Author: Anthony Cozzie
Date: 19:12:51 01/20/03
Go up one level in this thread
On January 20, 2003 at 03:25:07, Scott Gasch wrote:
>On January 20, 2003 at 01:10:23, Russell Reagan wrote:
>
>>Anyway, about your idea to use 10 bits, I don't think we're talking about 1MB,
>>because Ed's 8-bit approach is close to 1MB already. Ed's is a 12 x 256 x 256
>>array, which comes out to 786,432 elements at one byte each. I calculate 12 x
>>1024 x 1024 which comes out to 12,582,912 bytes using 10-bit keys. So you're
>>talking about 12 MB of space, which is ok except for the cache unfriendliness of >it. At least with Ed's approach you can store a good chunk of it in the cache if>needed.
>
>Ok maybe I'm thinking about thiw wrong but if you have 10 bits for both white
>and black you have 1024 possibilities each side (2^10).
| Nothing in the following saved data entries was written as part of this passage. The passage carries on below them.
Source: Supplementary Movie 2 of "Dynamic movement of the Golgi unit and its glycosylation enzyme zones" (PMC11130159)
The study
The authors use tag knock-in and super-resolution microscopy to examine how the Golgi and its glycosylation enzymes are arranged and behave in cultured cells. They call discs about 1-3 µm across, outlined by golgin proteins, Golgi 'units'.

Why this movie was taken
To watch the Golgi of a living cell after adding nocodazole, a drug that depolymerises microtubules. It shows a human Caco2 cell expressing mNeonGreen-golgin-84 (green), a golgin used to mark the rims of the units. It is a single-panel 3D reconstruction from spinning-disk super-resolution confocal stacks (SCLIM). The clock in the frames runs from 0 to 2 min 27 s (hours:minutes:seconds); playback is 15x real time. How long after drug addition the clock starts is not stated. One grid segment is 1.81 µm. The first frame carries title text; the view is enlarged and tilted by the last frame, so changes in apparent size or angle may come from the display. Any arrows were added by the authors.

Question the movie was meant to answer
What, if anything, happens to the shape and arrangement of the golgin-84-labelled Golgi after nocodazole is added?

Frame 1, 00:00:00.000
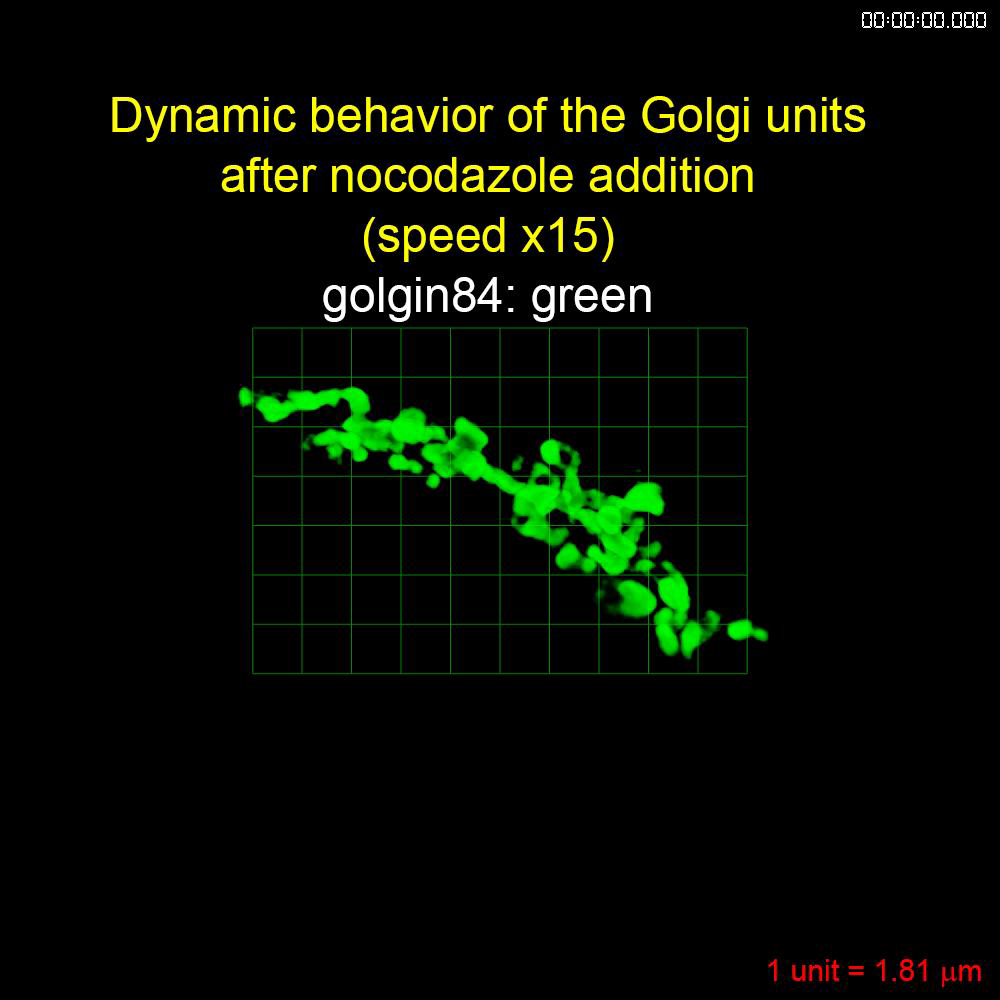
This Caco2 cell's Golgi still forms one elongated ribbon, so whatever nocodazole has done so far has not dispersed it. Golgin-84 is a membrane-anchored coiled-coil tether that, in other work, helps capture vesicles moving between cisternae and maintain the ribbon; here it marks the rims of the Golgi units rather than whole cisternae. In mammalian cells, dynein carries Golgi membranes along microtubules toward the centrosome or other organizing sites, while microtubules nucleated at the Golgi itself help stacks join laterally. Nocodazole removes those tracks, and over tens of minutes to hours Golgi typically turns into scattered ministacks, partly by scission and partly by regrowth at ER exit sites. The movie asks what the units do early on: whether they separate as preformed pieces, change shape or stay put.

Golgin-84 membranes extend roughly 20 µm, with a narrow bridge joining two denser clusters. Several loops and a hollow, cup-like body about 1–2 µm across fit unit rims seen at different tilts, though crowding makes individual units hard to assign. Toward one end the elements are more separate, and one lies apart. With no pre-drug frame, these gaps could be early fragmentation, normal ribbon discontinuity, or links lacking golgin-84.

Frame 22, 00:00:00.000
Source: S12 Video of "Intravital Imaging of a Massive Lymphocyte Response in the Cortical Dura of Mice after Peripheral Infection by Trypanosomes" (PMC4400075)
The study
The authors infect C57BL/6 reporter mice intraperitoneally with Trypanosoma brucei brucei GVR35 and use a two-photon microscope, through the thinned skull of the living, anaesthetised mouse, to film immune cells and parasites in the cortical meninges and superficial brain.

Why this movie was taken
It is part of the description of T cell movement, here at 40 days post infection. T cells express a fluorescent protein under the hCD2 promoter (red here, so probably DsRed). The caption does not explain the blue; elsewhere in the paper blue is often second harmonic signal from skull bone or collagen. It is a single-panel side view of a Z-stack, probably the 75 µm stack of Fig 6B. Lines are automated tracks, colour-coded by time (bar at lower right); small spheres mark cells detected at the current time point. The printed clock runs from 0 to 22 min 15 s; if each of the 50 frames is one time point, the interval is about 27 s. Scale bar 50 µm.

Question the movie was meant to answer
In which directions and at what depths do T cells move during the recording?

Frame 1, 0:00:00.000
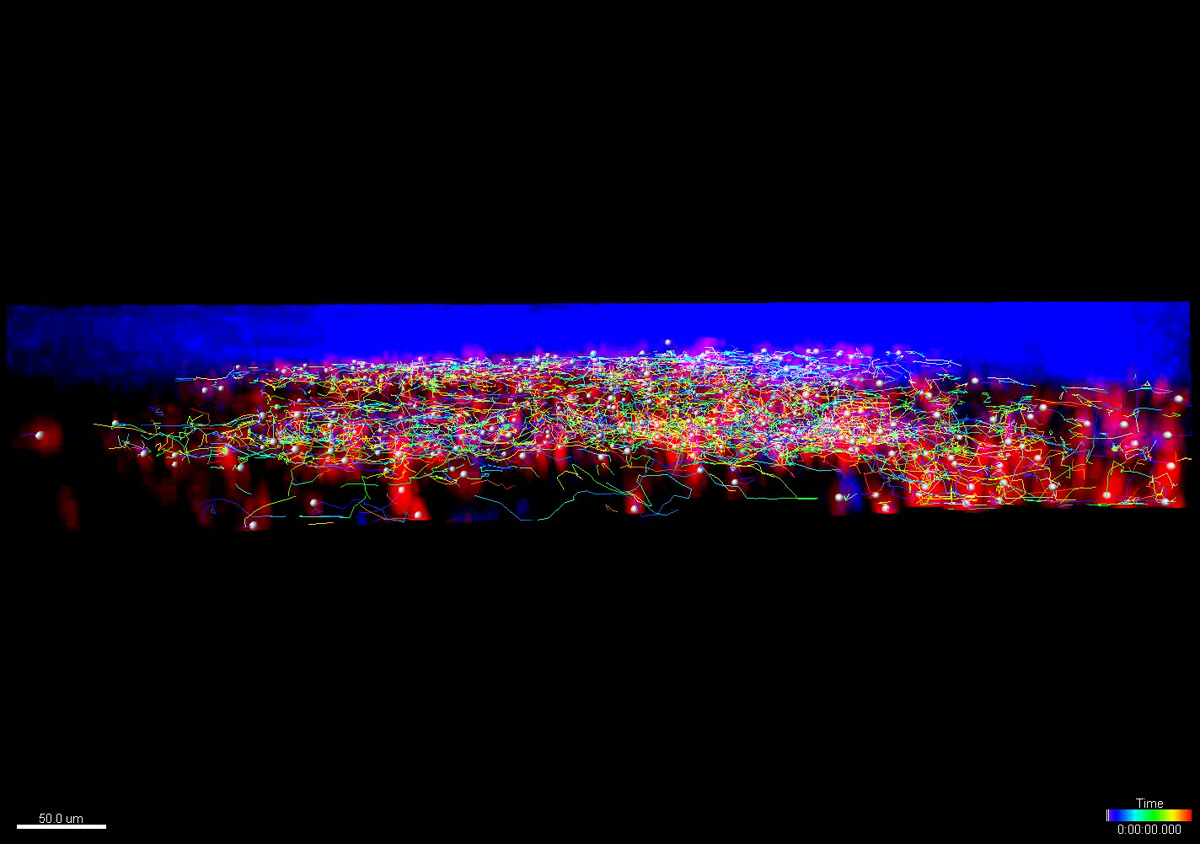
The system is the cortical meninges of a living mouse in late *T. brucei* infection, seen from the side. Second harmonic signal at the top is probably skull bone with adjoining collagen. Beneath it should lie collagen-rich dura, then a thin arachnoid, cerebrospinal fluid space, pia and superficial cortex, though no label marks these boundaries. In other *T. brucei*-infected mice, T cells gather mainly in the dura, in spaces unrelated to blood vessels, with occasional cells at the level of the pia late on (PMC5595162). They probably crawl by actin-driven, amoeboid movement. The movie asks whether they move within layers or between them, toward or away from the brain. Parasites are not displayed.

At 40 days, the T cell reporter shows a heavy infiltrate, packed in a band that starts at the bone and thins abruptly below it over much of the field, but reaches the stack floor at one side. The tracks already cover the whole recording, so they preview the movement: in the crowded band most run parallel to the skull, suggesting confinement by sheet-like tissue, while some deeper and lateral paths are oblique or vertical. Direction cannot yet be judged. Axial blur stretches the cells vertically, and perspective places near and far cells of equal depth at different heights, so depths are approximate. The flat tracks at the lower edge probably reflect the imaging limit, so T cells may extend further down.

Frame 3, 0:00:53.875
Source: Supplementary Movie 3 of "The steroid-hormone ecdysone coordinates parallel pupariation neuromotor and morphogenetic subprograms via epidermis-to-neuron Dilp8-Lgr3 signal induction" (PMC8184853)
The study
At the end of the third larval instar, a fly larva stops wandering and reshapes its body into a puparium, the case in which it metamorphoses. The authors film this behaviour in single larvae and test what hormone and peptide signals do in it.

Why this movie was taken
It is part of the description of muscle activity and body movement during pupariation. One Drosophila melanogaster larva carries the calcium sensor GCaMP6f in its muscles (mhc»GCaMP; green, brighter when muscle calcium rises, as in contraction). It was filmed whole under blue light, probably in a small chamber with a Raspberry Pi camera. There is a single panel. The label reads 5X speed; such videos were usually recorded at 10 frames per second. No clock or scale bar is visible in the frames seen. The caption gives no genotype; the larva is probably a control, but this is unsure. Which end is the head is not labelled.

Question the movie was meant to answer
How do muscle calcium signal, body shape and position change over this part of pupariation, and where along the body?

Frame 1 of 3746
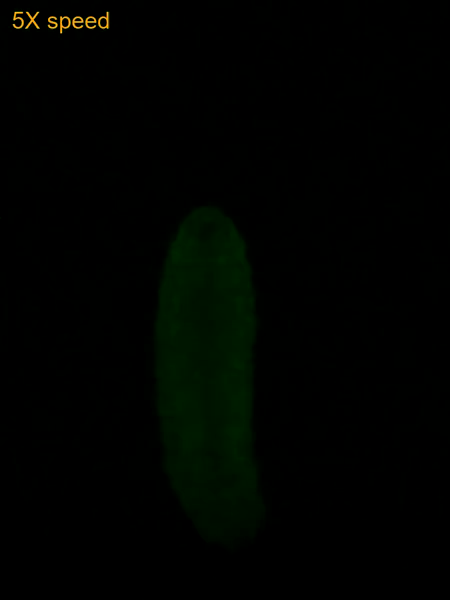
The body wall of this larva is a hydrostatic machine: segmentally repeated muscles attach to the inside of a flexible cuticle and squeeze a fluid-filled cavity. Motor neurons depolarise these muscles, calcium rises in the fibres, and they shorten; GCaMP6f in the muscles reports that rise. In a crawling larva, contraction travels from segment to segment as a peristaltic wave. At pupariation, a pulse of the steroid ecdysone is known to end wandering and set off a different motor programme, in which muscles shorten and widen the body while the cuticle becomes remodelled and then hardens, fixing the shape. The movie can show where and when muscles activate, and whether body shape and position follow.

At this moment the muscles are largely quiet. GCaMP is dim and fairly even along the trunk, with no bright segment or band that would mark a contraction. The signal is slightly stronger along the two flanks than along the midline, probably because more muscle lies in the light path there. The body is still long, roughly three times its width, and slightly bent near one end, so it has not taken the compact barrel form of a puparium. One end tapers smoothly, but head and tail cannot be assigned yet. A single frame cannot separate a pause between contractions from lasting inactivity.

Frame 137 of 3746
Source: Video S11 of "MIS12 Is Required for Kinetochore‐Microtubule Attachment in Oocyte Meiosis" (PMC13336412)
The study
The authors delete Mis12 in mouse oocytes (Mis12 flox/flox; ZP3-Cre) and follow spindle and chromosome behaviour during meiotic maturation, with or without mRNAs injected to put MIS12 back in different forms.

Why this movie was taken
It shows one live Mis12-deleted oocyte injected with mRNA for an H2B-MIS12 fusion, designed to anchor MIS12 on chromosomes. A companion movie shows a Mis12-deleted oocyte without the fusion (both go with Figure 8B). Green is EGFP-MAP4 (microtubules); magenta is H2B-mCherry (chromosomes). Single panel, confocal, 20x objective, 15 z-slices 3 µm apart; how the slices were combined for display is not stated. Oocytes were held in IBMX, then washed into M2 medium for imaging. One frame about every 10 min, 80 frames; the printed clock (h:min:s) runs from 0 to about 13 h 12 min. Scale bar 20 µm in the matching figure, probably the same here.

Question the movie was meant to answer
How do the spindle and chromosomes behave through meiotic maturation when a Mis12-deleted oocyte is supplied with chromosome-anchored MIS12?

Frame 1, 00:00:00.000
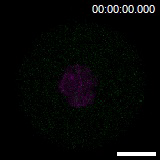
This is a mouse oocyte at the start of meiosis I, and it probably still has its nucleus, the germinal vesicle. H2B-mCherry fills a compartment about 20 µm wide near the cell centre with no separate chromosomes resolved, as expected if bivalents and unbound histone share one nucleus. Its outline is notched, so the envelope could be deforming or starting to break down; one noisy frame cannot settle this. EGFP-MAP4 is weak and spread through the cytoplasm, so no spindle has formed, and no microtubule-organizing centre stands out convincingly from the noise.

IBMX keeps cAMP high and CDK1 low, holding the oocyte in prophase. After washout, CDK1 activation normally dissolves the envelope. Mouse oocytes lack centriolar centrosomes, so acentriolar organizing centres and chromatin-driven nucleation build a microtubule ball that becomes bipolar over hours. Bivalents then align, the spindle moves to the cortex, and homologues separate as a polar body is expelled.

MIS12 belongs to the kinetochore complex that links centromeric chromatin to the microtubule-binding NDC80 complex. This oocyte lacks its own MIS12 and receives H2B-MIS12, which should coat chromatin broadly rather than only kinetochores. The test is whether MIS12 anchored this way supports spindle assembly, chromosome alignment and segregation.

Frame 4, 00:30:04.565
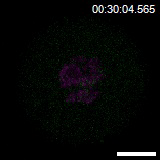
The oocyte has probably broken down its nuclear envelope, and its chromatin is now loosening into separate groups. The H2B-mCherry mass is already lobed by 10 min and looks more compact at 20 min. By 30 min it spreads over about 24 µm, with a gap between one smaller group and the rest. An intact nucleus should keep its round outline and hold back EGFP-MAP4, as it did in the first frame, where MAP4 inside lay below the cytoplasmic level. From 10 min on, however, MAP4 among the chromatin lobes is about 1.4 to 1.7 times the cytoplasmic level, so the envelope probably became leaky within the first 10 min, and the notched outline was probably an early sign of breakdown.

That MAP4 signal may mark the first microtubules nucleating near chromatin, which in normal oocytes push bivalents outward around a microtubule ball. It is still faint, and no ball or poles are visible. The split is not segregation: it comes far too early and without a spindle. Individual bivalents remain unresolved, so H2B-MIS12's effect cannot be judged yet.

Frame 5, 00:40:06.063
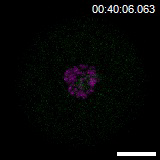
The oocyte has drawn its scattered chromatin back into a single rounded group, probably gathering its bivalents around a newly forming microtubule ball. H2B-mCherry now spans about 18 µm, down from about 24 µm. The gap that isolated the smaller group has closed, and clumps form an uneven ring around a chromatin-poor centre. EGFP-MAP4 inside that ring has risen to two to three times the cytoplasmic level, which fits microtubules nucleating among the chromosomes. A ring around a nucleolus is less likely, because a nucleolus should exclude MAP4.

The clumps are also sharper, and their peak brightness doubles from 30 min while the total H2B signal rises by less than a tenth, so the histone has been packed into smaller bodies, as further condensation would do. The earlier reading of chromatin "loosening into separate groups" therefore described at most a passing state, not lasting dispersal. In normal oocytes, bivalents ride on the surface of such a ball before poles form. This gathering is probably driven by early microtubules or actin and need not depend on kinetochores, so it does not yet test H2B-MIS12.

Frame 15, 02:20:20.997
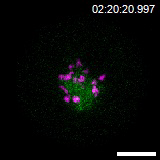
The oocyte has built a substantial microtubule mass, and its chromatin has resolved into separate condensed bodies, probably bivalents, spread around and over it. EGFP-MAP4 strengthens steadily among the chromosomes, already biased toward one flank at 1 h; by 1 h 20 min it is stronger just beyond that flank than inside the group, and by 2 h 20 min it forms a mass roughly 19 µm across. This supports my 40-min picture of microtubules assembling inside the chromosome ring, but the bias suggests that a dominant organizing centre lies to one side, though none is resolved.

As the mass grows, the H2B-mCherry group stretches to about 30 µm by 2 h, with a cluster lagging opposite the microtubules. That cluster then loosens, and the chromosomes come to lie around much of the mass, a few beyond its visible edge. Microtubule pushing and motor transport along its surface probably drive this, but rotation could also shorten the apparent axis.

The mass tapers at its chromosome-free end, but no second pole or metaphase plate exists. Scattered chromosomes are normal this early, so they do not show that H2B-MIS12 has failed.

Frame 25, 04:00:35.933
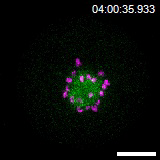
The oocyte has spread its chromosomes around a rounder, denser microtubule ball, but shows no stable pole. The EGFP-MAP4 mass is still about 19 µm across, as at 2 h 20 min, yet its MAP4 level has risen by nearly half, so polymer has been added without the ball growing. Its tapered, chromosome-free end stays bare until about 2 h 50 min. Two bodies then reach that end, and others join by 3 h 30 min, so the taper was not a lasting pole. The mass does not lengthen along any axis in this interval, so there is no clear start at bipolarity.

About 19 condensed bodies are now visible, close to the 20 bivalents expected in a mouse oocyte. Most line the rim and a few overlie the ball, as if spread over its surface, though a prometaphase belt seen end-on could look similar. One sits about 4 µm beyond the edge, so it may be poorly attached. In normal oocytes, chromosome arms and kinesins help move bivalents outward, so this arrangement does not yet show that H2B-MIS12 supports kinetochore attachment.

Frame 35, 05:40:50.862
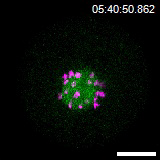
The oocyte still holds its chromosomes around a ball-like microtubule mass, about five hours after probable envelope breakdown, and has not settled on two poles. Normal mouse oocytes reach a stable bipolar spindle about 3.4 h after breakdown (PMC7253481), and the study's control oocyte already had an elongated spindle on its clock by 4 h, so assembly is slow here.

The chromosome ring persists until about 4 h 50 min, then breaks up. By 5 h 40 min, more bodies overlie the ball and others gather along two opposite flanks. A belt seen end-on should tilt into a band, so this scatter weakens that alternative from my last note. The EGFP-MAP4 mass is slightly longer, with one end almost chromosome-free, but a similar bare taper did not last before.

The outlying bivalent, often V-shaped with its limbs toward the ball, stays out until 4 h 50 min and reaches the ball by 5 h 20 min. Microtubules probably recaptured it, although rotation could contribute. Either kinetochores or arms could have made the contact, so H2B-MIS12's role remains untested.

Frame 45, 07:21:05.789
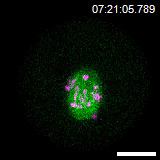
The oocyte has turned its microtubule ball into an elongated, probably bipolar spindle, but has not held its chromosomes in a tight metaphase plate. The EGFP-MAP4 mass lengthens from about 21 to 26 µm, mostly after 6 h 10 min, narrows slightly and brightens, consistent with more polymer being sorted into two broad poles. Lengthening together with brightening makes simple rotation a weaker explanation. The companion oocyte without the fusion elongates its spindle at about the same time, so bipolarity cannot be credited to H2B-MIS12.

Chromosomes leave the surface and form a loose oblique band by 6 h 50 min, with both ends largely bare. The companion's chromosomes stay strung along the whole spindle, so this gathering is the first sign of a function restored by the fusion. By 7 h 21 min they spread over much of the spindle's length again, with one body toward one pole and another just outside near the other.

Several bodies now look like streaks parallel to the long axis, perhaps bivalents stretched by opposing pulls, but chromosomes in the companion are drawn out along the axis to a similar degree, so the streaks alone do not show attachments through H2B-MIS12. Early homologue separation is possible, but no two separate sets exist.

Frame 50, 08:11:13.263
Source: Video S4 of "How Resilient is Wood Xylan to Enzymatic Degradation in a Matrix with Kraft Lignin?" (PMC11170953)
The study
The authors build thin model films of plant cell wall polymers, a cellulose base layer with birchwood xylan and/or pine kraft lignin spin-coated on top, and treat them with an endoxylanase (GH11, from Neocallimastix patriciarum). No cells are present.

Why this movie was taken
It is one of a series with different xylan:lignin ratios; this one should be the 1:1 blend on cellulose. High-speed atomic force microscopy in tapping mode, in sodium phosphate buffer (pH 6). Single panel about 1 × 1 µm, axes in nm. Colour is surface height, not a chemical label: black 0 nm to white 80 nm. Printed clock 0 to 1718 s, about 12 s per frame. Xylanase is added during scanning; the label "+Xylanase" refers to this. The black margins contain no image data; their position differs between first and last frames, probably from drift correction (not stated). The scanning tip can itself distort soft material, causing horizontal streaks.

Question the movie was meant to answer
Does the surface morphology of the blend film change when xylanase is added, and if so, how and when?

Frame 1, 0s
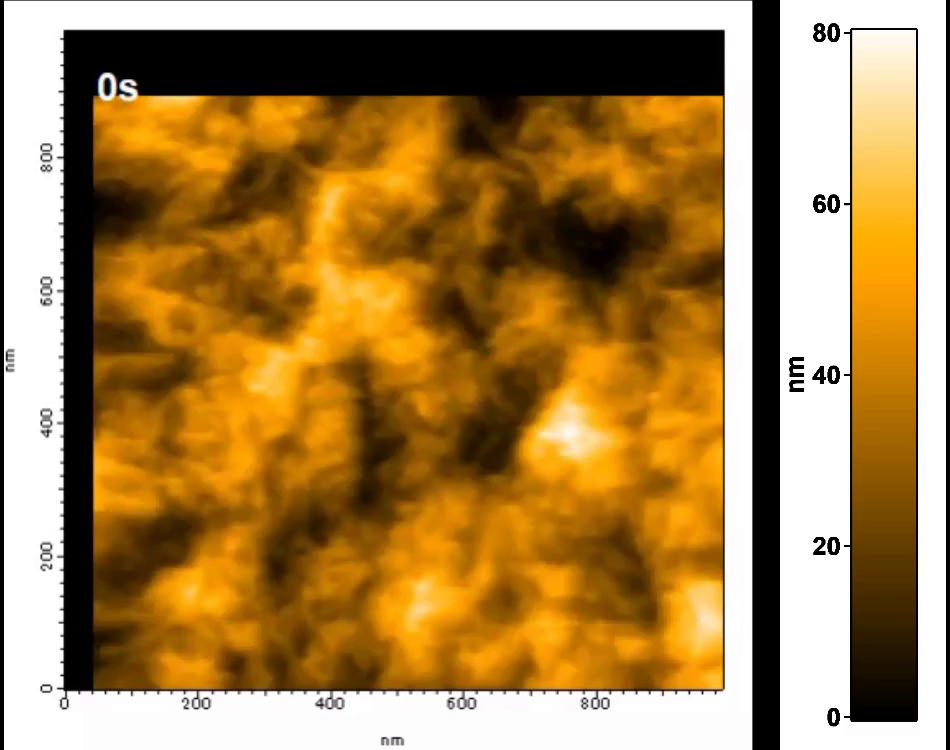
The film is a cell-free imitation of pulped wood: a cellulose base carrying birchwood xylan and pine kraft lignin, probably at 1:1, swollen in pH 6 buffer. In wood, xylan coats cellulose microfibrils and links them to lignin; here the polymers are only blended, and kraft lignin is already chemically altered by pulping. GH11 endoxylanases are compact enzymes that bind a xylan chain in a cleft and hydrolyse internal β-1,4 bonds between xylose units, releasing short, soluble oligosaccharides. They do not cut lignin or cellulose. The experiment therefore asks whether xylan in the blend stays reachable, or whether lignin shields it or captures the enzyme unproductively. Lost xylan could lower or open the surface, while loosened material could also swell or rearrange.

No enzyme label is shown yet, so this is the starting state. The hydrated blend forms a rough, continuous layer of merged mounds, mostly about 30–50 nm high, with a few peaks approaching 80 nm and pits near the bottom of the scale. The tall mounds are probably polymer aggregates, but height cannot say whether they are xylan, lignin or both, nor whether the pits reach cellulose. A single frame also cannot show whether the film is stable under the tip.

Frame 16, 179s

Now assume a lookup
>table that is 1024x1024 entries (white square attacks on the horizonal, black on
>the vertical). That is 1M (1048576) entries, say, at one byte a piece. You can
>also do a simple comparison of the two attack bitvectors before you hit the
>memory because if one is zero and the other is non-zero the non-zero side
>controls the square by default without the need to hit RAM.
>
>I've also been trying to come up with a quick way to do this without a table
>lookup and have not arrived at anything wonderful yet. One partial idea is
>using some sort of small struct instead of bitboards:
>
>typedef struct
>{
> char uPawnAttacks;
> char uMinorAttacks;
> char uRookAttacks;
> char uQueenAttacks;
> char uKingAttacks;
>}
>ATTACK_NODE;
>
>ATTACK_NODE g_AttackTable[64][2];
>
>Now instead of a bitvector you have counts (which is more memory hungry). But
>you get these benefits:
>
>1. It works no matter how many pieces / types are attacking a square. Even if
>you promote and have three queens attacking the same square it works. In Ed's
>way and even my 10-bit way you run out of bits after promotions.
>
>2. You ditch the lookup table in favor of just computing the score. You can
>compute the score pretty quickly by translating the struct above into an N bit
>unsigned number where pawns are the most significant bit. When you have both
>numbers, compare them. Whichever is higher controls the square.
>
>I'm in serious brainstorming mode and appreciate the dialogue / ideas / advice.
>
>Scott
One thought that I had: Ed's tables currently return the value of the capture,
e.g. 2 pawns. I was thinking about doing a table where the value of the piece
on the square is subtracted, and only the two attack tables are used. This
would reduce the memory requirement by a factor of 12 or so. I also think that
in move ordering its not required to be exact. Zappa has no notion of winning
captures at all and still does OK (although not great) in depth.